**Task details**
Which lines below contain the word "imaging"? Copy each of them.

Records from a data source
------------------------------------------------

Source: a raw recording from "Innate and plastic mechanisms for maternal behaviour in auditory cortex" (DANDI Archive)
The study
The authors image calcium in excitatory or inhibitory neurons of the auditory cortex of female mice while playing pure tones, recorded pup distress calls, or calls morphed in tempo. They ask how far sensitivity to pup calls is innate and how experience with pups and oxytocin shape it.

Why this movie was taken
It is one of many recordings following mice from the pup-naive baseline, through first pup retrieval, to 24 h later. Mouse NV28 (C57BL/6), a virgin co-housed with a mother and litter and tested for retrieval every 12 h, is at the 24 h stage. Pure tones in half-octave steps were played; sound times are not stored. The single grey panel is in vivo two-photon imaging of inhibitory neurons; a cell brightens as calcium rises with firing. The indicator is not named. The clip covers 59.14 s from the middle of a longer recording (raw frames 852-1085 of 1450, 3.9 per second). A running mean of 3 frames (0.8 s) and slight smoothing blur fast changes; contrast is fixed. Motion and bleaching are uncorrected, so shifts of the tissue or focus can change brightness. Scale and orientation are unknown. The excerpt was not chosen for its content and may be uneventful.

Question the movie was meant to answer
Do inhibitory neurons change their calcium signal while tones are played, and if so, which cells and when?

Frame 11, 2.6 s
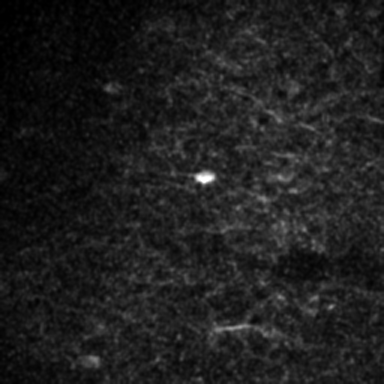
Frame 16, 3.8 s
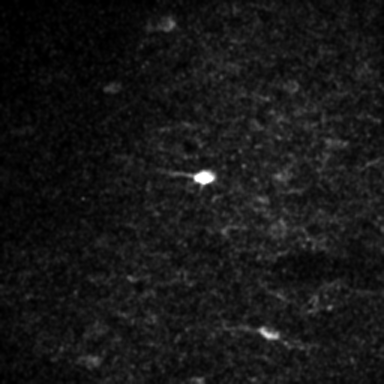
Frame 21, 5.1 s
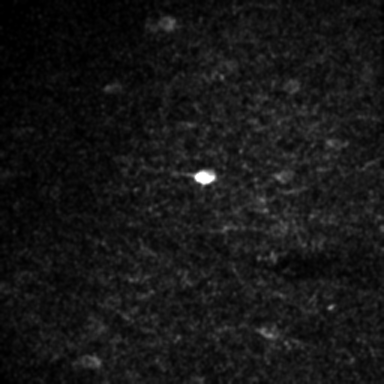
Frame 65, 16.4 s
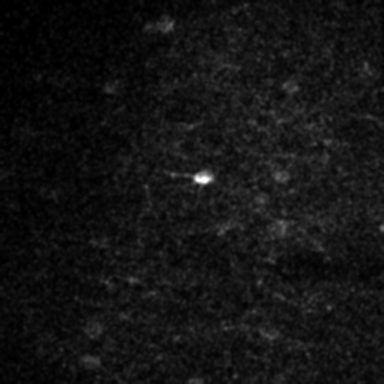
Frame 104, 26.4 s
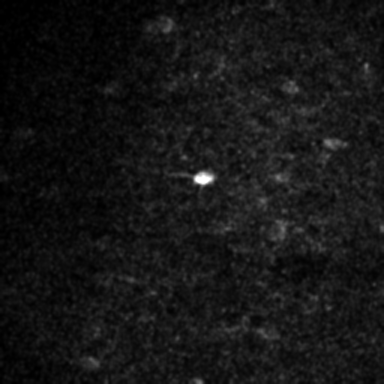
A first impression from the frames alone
Bipolar cell's dendrite and soma dissociate: the dendrite lights in strong surges with a silent soma, while the soma fires after weak ones. Frames: the branched dendrite is strongly lit at 2.6, 7.4, 48.9 and 53.8 s. The soma stays near rest at 7.4, 48.4 and 53.5 s, yet shines with a clear rim at 13.3 and 59.1 s, when the mesh barely rises. At 2.3-3.3 s both occur, dendrite first, so the relation is not a simple inversion. Established: synaptic input and local dendritic events can raise dendritic calcium without somatic spikes. Inference: strong network input may recruit enough perisomatic inhibition to veto spikes, and weaker input may let the cell fire. An overlapping neurite of another cell, or an axial shift that samples the dendrite better, remains possible.

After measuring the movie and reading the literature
The dendrite and cell body are probably separate cells
A nerve fibre that seemed to light up without its cell body most likely belongs to another cell and passes beside it, though no depth images exist to prove this.

What could not be tested comes first. There is no depth stack, no full-length recording and no sound timing, and the neurite's parent cell was not found. All that follows concerns one cell and one neurite in a 59 s excerpt.

The first reader saw an inhibitory neuron whose dendrite flares while its soma is quiet. The signals do part: in 6 of 7 neurite surges the soma barely changes, and in 1 of 7 it fires. With shared neuropil removed, neurite and soma are uncorrelated (partial r=0.02).

The anatomy argues against one cell. The cell's own left process, seen in soma events, lies below the bright neurite: ridge y 328.1-328.5 in 3 of 3 soma events against 325.6-326.8 in 7 of 7 surges. The separation is complete in three of four stretches, the most extreme of 120 relabelings, though three soma events allow no smaller p than 0.008. The same measurement on a single process gives 0 +/- 0.35 px, and frame displacement is at most 0.15 px. A branch passes the upper edge of the soma and rises in 7 of 7 surges but little in soma events.

Other measurements went the other way. At the far left (x 216-226) there is no offset. The neurite ROI rises 3.7 quiet-SD in the 59.1 s soma event. The soma's lower-left edge brightens in all seven surges, so a join there, or two dendrites of one cell, is not excluded. The branch's tie to the neurite is mostly shared mesh signal. I put a separate neurite at 85%.

The processing matters. A single plane projects about the depth of focus, so overlap of processes is expected and is the explanation I favour. The 3-frame mean blurs timing to about 0.8 s, and smoothing blurs neighbouring lines together, which would hide rather than create an offset. The excerpt is why there are only three soma events.

Why would they alternate? Surges fall on a 5.12 s grid and the mesh repeats after nine slots (r=0.97; 0.91 in another tone recording of this mouse). A repeating nine-tone set with different preferences is my inference. Slot 2 drove the soma in both passes, but slot 0 in only one of two. An inhibitory veto was not tested. Some axial movement is possible, since the bright cell dims in surges, but the ridge does not move with that dimming.

The source paper could not be opened. Contamination by neighbouring dendrites is already described (PMC8815790); this adds one example.

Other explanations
1. True dissociation within one cell (local dendritic events, perisomatic veto): about 10%. For: traces are independent, processes touch in projection, surges also light the soma's lower-left edge, neurite ROI rises 3.7 SD at 59.1 s. Against: ridge offset, passing branch. A cell with two left dendrites, only one of them invaded by spikes, would also give the offset and is not excluded. Veto itself was not tested.
2. Axial movement samples the neurite better in surges: about 3% as sole cause. For: the bright cell, c1 and c8 often dim at surges. Against: ridge position is independent of bright-cell dimming in quiet frames; that cell also dips in slots without a surge.
3. Neuropil haze: about 1%; a sharp branched process survives background subtraction.
4. Display or splice artefact: under 1%; signals rise and decay over several frames with different time courses in the same frames.

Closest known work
Nearest: PMC8815790 (opened): false transients in two-photon traces come from neighbouring dendrites or axons and are recognised by a spatial profile that does not match the cell. Same problem and same kind of test; what is left as new is only one more example, in a bipolar auditory cortex interneuron.
PMC5519560 (opened): V1 neuropil responses are stronger and more reliable than neighbouring somata; same pattern, other sense and labelling. PMC6338468 (opened): neuropil precedes somatic events in striatal cholinergic interneurons; other region, longer lag. PMC9640570 (opened): branch-specific dendritic spikes in hippocampal PV cells with 3D tracing, the evidence lacking here. PMC6974354 (opened): layer 5 tuft events nearly always seen in the soma; pyramidal, an analogy only. PMC4460767 (opened, passages): auditory VIP tone tuning by spikes. PMC6664352 (abstract only): review of somatic, axonal and dendritic calcium.

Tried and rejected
The 'link' ROI between neurite and soma mixes both sources (partial r with soma 0.52 against 0.02 for the neurite alone), so it cannot settle continuity. Residual correlation to find the neurite's parent showed only the segment itself. The up-branch correlates 0.70 with the neurite but only 0.23 once the mesh is removed, so that number alone is weak. The ridge offset fails at x 216-226. Landmark c5 and c6 centroids scatter by 1-2 px and are poor motion controls. Finding the cell in the naive recording failed.

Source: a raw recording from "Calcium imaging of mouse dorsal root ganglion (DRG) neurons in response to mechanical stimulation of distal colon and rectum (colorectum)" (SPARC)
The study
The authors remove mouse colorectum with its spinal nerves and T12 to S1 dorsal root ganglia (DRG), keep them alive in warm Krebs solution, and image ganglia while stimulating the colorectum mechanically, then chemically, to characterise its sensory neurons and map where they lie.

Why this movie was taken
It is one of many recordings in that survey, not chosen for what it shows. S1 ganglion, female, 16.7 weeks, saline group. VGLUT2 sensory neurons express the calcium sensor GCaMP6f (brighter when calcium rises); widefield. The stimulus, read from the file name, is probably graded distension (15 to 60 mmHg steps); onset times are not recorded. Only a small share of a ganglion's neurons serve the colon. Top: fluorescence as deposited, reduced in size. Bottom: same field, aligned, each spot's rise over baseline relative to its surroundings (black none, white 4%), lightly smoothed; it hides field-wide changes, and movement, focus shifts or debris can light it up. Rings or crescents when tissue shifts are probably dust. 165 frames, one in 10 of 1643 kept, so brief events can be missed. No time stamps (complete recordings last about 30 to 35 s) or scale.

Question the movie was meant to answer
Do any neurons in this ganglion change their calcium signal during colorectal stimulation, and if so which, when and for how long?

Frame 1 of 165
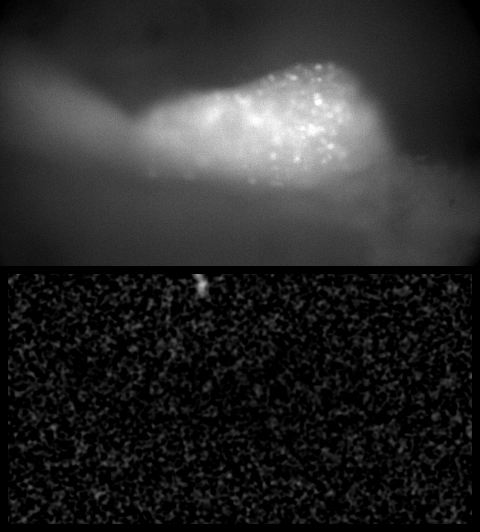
The S1 dorsal root ganglion holds the cell bodies of sensory neurons whose axons run out to the pelvic organs and skin and inward to the spinal cord. Only a small share serve the colorectum, mostly, from other work, through the pelvic nerve. Stretching the gut wall should open mechanosensitive channels in their endings. The resulting spikes travel up the axon and, on invading the soma, open voltage-gated calcium channels, so GCaMP6f brightens over tens to hundreds of milliseconds and fades more slowly. The probable distension steps test which neurons fire, at what load, and whether they keep firing.

The neurons now appear to be at rest. Sharp, bright somata crowd one end of the ganglion, while the rest is a haze from cells lying out of focus and from axons, with a nerve or root tapering away at the other end. That brightness reflects reporter level, resting calcium and depth, so a bright soma is not necessarily an active one. Over the ganglion, the rise-over-baseline map shows only noise. Its one strong spot lies outside the ganglion, over the bath, where there are no somata, so it is probably drifting debris. Brief or field-wide calcium changes could still escape this view.

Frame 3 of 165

------------------------------------------------

**Task result**
It is one of many recordings following mice from the pup-naive baseline, through first pup retrieval, to 24 h later. Mouse NV28 (C57BL/6), a virgin co-housed with a mother and litter and tested for retrieval every 12 h, is at the 24 h stage. Pure tones in half-octave steps were played; sound times are not stored. The single grey panel is in vivo two-photon imaging of inhibitory neurons; a cell brightens as calcium rises with firing. The indicator is not named. The clip covers 59.14 s from the middle of a longer recording (raw frames 852-1085 of 1450, 3.9 per second). A running mean of 3 frames (0.8 s) and slight smoothing blur fast changes; contrast is fixed. Motion and bleaching are uncorrected, so shifts of the tissue or focus can change brightness. Scale and orientation are unknown. The excerpt was not chosen for its content and may be uneventful.
Source: a raw recording from "Calcium imaging of mouse dorsal root ganglion (DRG) neurons in response to mechanical stimulation of distal colon and rectum (colorectum)" (SPARC)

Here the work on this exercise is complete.